Turkey’s attempt to create an alternative political leadership marks a shift in its attitude towards the Assad regime, with which it had forged increasingly close diplomatic, military and commercial relations over the last ten years. Prime Minister Recep Tayyip Erdogan described Syria’s brutal crackdown as “savagery”, although he stopped short of calling for Assad’s ouster. Turkey is presently hosting about 12,000 Syrians who have fled their homes in northern towns and villages.

Ankara fears that a descent into civil war would lead tens thousands of Syrians to flee across the border, while any unrest in Syria’s predominantly Kurdish northeast towns, devastated by the four-year-long drought, could spill over into Turkey, which has a much larger Kurdish minority.

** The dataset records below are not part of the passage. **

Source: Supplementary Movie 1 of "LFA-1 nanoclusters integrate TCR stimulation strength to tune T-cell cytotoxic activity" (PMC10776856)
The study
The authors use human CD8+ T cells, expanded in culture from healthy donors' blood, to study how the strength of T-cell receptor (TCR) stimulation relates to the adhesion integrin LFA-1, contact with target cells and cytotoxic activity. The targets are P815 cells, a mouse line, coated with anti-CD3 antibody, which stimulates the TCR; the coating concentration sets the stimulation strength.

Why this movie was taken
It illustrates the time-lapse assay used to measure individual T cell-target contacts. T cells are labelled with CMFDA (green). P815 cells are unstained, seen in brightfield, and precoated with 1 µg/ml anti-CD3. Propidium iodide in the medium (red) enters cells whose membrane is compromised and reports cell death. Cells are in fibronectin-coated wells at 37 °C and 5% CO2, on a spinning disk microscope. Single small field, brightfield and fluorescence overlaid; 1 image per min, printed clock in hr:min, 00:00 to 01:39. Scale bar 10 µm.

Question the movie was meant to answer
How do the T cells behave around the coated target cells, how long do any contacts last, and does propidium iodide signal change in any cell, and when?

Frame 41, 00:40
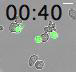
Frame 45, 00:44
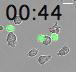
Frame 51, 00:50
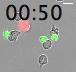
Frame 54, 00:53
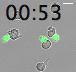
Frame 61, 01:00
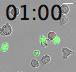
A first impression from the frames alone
Blebs draw back into a smooth sphere 1-2 min before propidium iodide enters for good. Seen: the target collapses at 00:31-00:32 and stays a cluster of blebs until about 00:50. It passes through a compact form into a smooth oval at 00:52-00:53, and lasting dye appears at 00:54-00:55. Known: apoptotic blebbing needs ATP-driven actomyosin, and secondary necrosis involves swelling and permeabilization. Inference: re-rounding may mark the moment cortical contractility fails, with permeabilization following within minutes. Fragments that rejoin must still have been continuous. The order collapse, about 20 min of blebbing, re-rounding, then dye could give an unlabelled morphological clock for CTL killing. One cell only.

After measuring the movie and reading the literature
Video compression blurs when a killed cell reddens
In one target cell held by a killer T cell, about 20 minutes of bubbling ends in a more compact body that carries a death dye, but the moment the dye seems to appear is also the moment the cell crosses a video-compression boundary, so which came first cannot be read from this movie.

The claim is that blebs withdraw into a smooth sphere and propidium iodide enters 1-2 minutes later. It rests on one cell, and the test that matters most came out against it.

What is seen: a P815 target bound by the upper T cell is rounded at 00:28-00:30, breaks into a ragged cluster at 00:31-00:32 and stays so to about 00:50. By eye it is more compact at 00:51 and a smooth-edged oval at 00:53. Measured, the change is not a step: texture spread and the number of dark fragments at 00:51-00:53 lie within the range of the blebbed frames, and the body is only modestly more compact later. It does not swell.

Dye is present by about 00:54. Seven of seven frames from 00:54 to 01:00 exceed the highest value of a neighbouring target measured in the same part of the image. Later the signal is weak: 8 of 17 sampled frames exceed that control.

When dye entered cannot be read. The movie stores colour in blocks, and a block edge runs at y = 32. The target lies above or on it until 00:53 and below it afterwards. Above the edge, colour is often erased to exact grey. At 00:53 the same cell is grey above the line and reddish below. The thin strip of target below the line was already reddish in 7 of 7 measurable frames from 00:45 to 00:52, though it is only 6-16 pixels and touches the green T cells. A strong red patch also lies on the blebbed target at 00:36 and has faded by 00:39. It may be an early leak or a passing red body. Dye before re-rounding is therefore not excluded, which was one of the reader's own refuting conditions.

The source paper reports contact time and dye delay, not target shape. The nearest work I opened follows single CTL targets from apoptosis to secondary necrosis with volume increase (PMC9043813). Blebbing followed by swelling and lysis is established in macrophages (PMC5216131), and blebs rejoining has been described in cancer stem cells (PMC4979437).

I conclude that this one target was probably killed by ordinary apoptosis passing to membrane failure. The apparent sharp dye onset is probably shaped by compression. Contractile failure, continuity of fragments and a killing clock are untested. The second conjugate is no clean repeat, and there is no other movie. The original separate channels would settle the timing.

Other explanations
1) True order as claimed, blebs retract then dye enters 1-2 min later: about 10%. For: shape by eye. Against: compression confound, red strip from frame 46, red at frame 37, one frame per minute.
2) Dye entered earlier, during blebbing (frames 33-53), transiently or continuously: about 40%, compatible with the leading reading. For: frame 37; strips at 46-53. Against: frame-37 colour is orange on the T-cell side and could be a drifting red body, as at frames 8, 23, 48, 51 and 59; strips are 6-16 px.
3) Re-rounding is rotation, focus or the target tucking between the T cells: about 20%. For: about 4 px move between frames 54 and 55, hidden outline at 55-58, no measured shape step. Against: unobstructed oval at 53-54, compact body later.
4) No dye at all, only colour spill: about 10%. For: 9 of 17 sampled frames after 61 are not above the control max. Against: 7 of 7 frames at 55-61 are, and the target is still reddish at frame 100 (R-B 7.7, just above 7.5).
5) Target swap with a passing P815: about 5%. Followed frame by frame from 48 to 54.
6) Blebs fusing to rebuild a surviving cell (blebbishield-like): below 5%.

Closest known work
NEAREST: PMC9043813 (opened): single human CTL on NALM6 targets; apoptosis, then secondary necrosis with sudden fluorescence loss and increased cell volume. Same sequence; reporter-based, no bleb-retraction timing, and swelling that is not seen here.
PMC5216131 (opened): macrophages bleb first and end in GSDME-dependent swelling and lysis, or stay blebbed and disassemble without it. Same order, different trigger and cell.
PMC4979437 (opened): apoptotic blebs fuse to reconstruct cancer stem cells, or go to secondary necrosis. Same idea of blebs rejoining, different fate.
PMC8410835 (opened): transient CTL perforin events (median 30 s) in targets; relevant to an early leak.
PMC6288192, PMC10657445, PMC12401683: opened; background on blebbing, swelling and NINJ1.
Left as new: only the claimed minute-scale coupling of bleb retraction and dye entry, which this movie cannot establish. I did not find it stated in ten searches of open papers; older time-lapse work on CTL killing is recalled, not tested.

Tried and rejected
My first reading took the R-B jump at frames 54-55 as a true dye onset. Rejected after the block-row test. R-G as dye measure: rejected, it swings near T cells (neighbour -2 to 21). Solidity: noisy. Gyration radius and dark-minimum count: no step at 52-54. Second conjugate as a repeat: not clean. Free P815 baseline R-B 0.8, SD 4.3.

The impact on Turkey could yet be used as a pretext for the NATO powers to mount a military offensive against Syria, and there have been reports that Turkey has been preparing for just such a possibility. According to the Lebanese news website Nowlebanon.com, As-Seyassah daily quoted an unnamed British official as saying that “Turkey informed Britain, France, Italy, Germany and the North Atlantic Treaty Organization (NATO) leadership of the possibility that it would launch an offensive in … Aleppo, Homs, Hama and Latakia.”

Tehran, which has close relations with Damascus and Hezbollah in Lebanon, warned Turkey that if it were to be used as a platform for NATO action against Syria, Iran would bomb US and NATO bases in Turkey.

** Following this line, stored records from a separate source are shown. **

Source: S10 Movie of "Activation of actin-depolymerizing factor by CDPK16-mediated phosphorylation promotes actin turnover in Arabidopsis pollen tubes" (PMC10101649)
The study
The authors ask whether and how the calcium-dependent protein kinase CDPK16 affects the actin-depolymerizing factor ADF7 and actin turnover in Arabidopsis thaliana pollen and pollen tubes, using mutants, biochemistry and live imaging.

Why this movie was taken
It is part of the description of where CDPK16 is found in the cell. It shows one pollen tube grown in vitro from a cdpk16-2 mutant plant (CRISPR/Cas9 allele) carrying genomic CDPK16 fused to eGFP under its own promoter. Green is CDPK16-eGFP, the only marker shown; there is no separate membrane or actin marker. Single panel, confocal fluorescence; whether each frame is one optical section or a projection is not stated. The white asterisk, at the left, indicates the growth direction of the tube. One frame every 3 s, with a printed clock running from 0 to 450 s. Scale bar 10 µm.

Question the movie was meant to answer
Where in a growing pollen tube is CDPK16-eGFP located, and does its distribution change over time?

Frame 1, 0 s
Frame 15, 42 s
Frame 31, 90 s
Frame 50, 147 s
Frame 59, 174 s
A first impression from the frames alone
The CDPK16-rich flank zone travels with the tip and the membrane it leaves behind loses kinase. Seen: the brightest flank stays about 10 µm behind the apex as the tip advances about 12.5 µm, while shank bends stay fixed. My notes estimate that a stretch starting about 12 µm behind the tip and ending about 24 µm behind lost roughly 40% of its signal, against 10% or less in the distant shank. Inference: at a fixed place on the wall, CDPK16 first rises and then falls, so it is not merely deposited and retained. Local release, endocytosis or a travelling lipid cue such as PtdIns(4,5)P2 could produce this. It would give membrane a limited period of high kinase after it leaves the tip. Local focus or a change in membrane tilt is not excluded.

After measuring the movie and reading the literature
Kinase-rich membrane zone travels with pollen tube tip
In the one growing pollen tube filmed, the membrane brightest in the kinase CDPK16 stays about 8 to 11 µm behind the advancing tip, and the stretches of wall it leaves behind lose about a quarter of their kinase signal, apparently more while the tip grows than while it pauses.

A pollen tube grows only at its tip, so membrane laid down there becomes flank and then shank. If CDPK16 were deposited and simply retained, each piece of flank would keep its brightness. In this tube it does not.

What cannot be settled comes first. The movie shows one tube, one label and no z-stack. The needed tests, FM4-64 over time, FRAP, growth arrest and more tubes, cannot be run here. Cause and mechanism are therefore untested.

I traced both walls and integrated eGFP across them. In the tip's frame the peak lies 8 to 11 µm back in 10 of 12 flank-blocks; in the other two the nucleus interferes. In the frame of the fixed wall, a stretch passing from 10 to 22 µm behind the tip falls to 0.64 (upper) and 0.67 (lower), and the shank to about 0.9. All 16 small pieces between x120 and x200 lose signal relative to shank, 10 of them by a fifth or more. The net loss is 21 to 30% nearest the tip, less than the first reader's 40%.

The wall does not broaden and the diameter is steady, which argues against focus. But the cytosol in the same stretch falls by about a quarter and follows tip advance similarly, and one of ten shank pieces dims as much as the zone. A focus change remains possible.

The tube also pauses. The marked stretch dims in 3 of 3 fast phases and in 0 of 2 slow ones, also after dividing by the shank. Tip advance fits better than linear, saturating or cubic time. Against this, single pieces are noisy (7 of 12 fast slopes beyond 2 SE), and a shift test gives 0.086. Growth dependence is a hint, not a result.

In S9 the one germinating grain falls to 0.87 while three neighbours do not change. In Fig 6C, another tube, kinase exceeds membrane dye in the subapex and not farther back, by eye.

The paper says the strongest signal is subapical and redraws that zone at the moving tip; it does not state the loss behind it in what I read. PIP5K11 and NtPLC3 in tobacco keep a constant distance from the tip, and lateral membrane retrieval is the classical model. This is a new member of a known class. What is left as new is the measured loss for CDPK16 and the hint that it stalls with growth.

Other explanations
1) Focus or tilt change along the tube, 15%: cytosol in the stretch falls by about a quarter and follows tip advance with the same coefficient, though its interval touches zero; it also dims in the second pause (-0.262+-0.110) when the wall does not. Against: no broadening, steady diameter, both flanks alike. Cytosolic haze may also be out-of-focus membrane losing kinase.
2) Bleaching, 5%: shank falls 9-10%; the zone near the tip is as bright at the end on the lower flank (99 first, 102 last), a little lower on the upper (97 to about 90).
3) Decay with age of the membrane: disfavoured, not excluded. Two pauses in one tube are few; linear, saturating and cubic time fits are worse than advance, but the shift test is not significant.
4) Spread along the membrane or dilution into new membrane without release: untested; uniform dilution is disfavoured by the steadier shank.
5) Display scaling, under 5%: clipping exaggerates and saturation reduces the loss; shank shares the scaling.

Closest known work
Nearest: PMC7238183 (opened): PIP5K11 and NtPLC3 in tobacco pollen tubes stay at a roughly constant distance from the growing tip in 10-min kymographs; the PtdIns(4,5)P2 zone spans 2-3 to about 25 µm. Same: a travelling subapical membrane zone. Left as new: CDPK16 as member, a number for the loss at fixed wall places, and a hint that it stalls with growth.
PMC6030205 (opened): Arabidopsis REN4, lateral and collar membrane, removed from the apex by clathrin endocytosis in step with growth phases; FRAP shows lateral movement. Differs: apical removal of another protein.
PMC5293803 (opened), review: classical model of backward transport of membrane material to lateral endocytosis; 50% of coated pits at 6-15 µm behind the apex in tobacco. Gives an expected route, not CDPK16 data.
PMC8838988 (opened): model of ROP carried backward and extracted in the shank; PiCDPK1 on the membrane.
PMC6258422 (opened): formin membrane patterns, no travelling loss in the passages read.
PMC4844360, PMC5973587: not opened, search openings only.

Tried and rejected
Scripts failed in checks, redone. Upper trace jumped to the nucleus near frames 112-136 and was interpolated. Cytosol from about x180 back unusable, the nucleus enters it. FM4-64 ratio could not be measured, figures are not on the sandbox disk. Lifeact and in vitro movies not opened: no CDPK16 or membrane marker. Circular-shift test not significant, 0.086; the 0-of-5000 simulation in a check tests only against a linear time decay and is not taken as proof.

In contrast to Turkey, which has supported the Syrian opposition, Iran has reaffirmed its backing for the Assad regime and warned Ankara, with whom relations have become closer, to change course.

Iranian Vice President Mohammad Reza Rahimi said, “Iran and Syria are two inseparable countries and allies, and Iran will stand by its friend and Muslim [neighbouring] country, Syria, under all circumstances.” He dismissed the current unrest in Syria as “guided by arrogant powers and the meddling of enemies.”

Iran recently mounted an incursion into Iraq in pursuit of a Kurdish armed group known as PJAK (Party for a Free Life in Kurdistan), in part a warning to Turkey of Iran’s crucial role in maintaining stability among Turkey’s restive Kurdish population.

Iran has also signed an agreement with Iraq and Syria for a $10 billion pipeline to carry Iranian gas to the Mediterranean via Syria.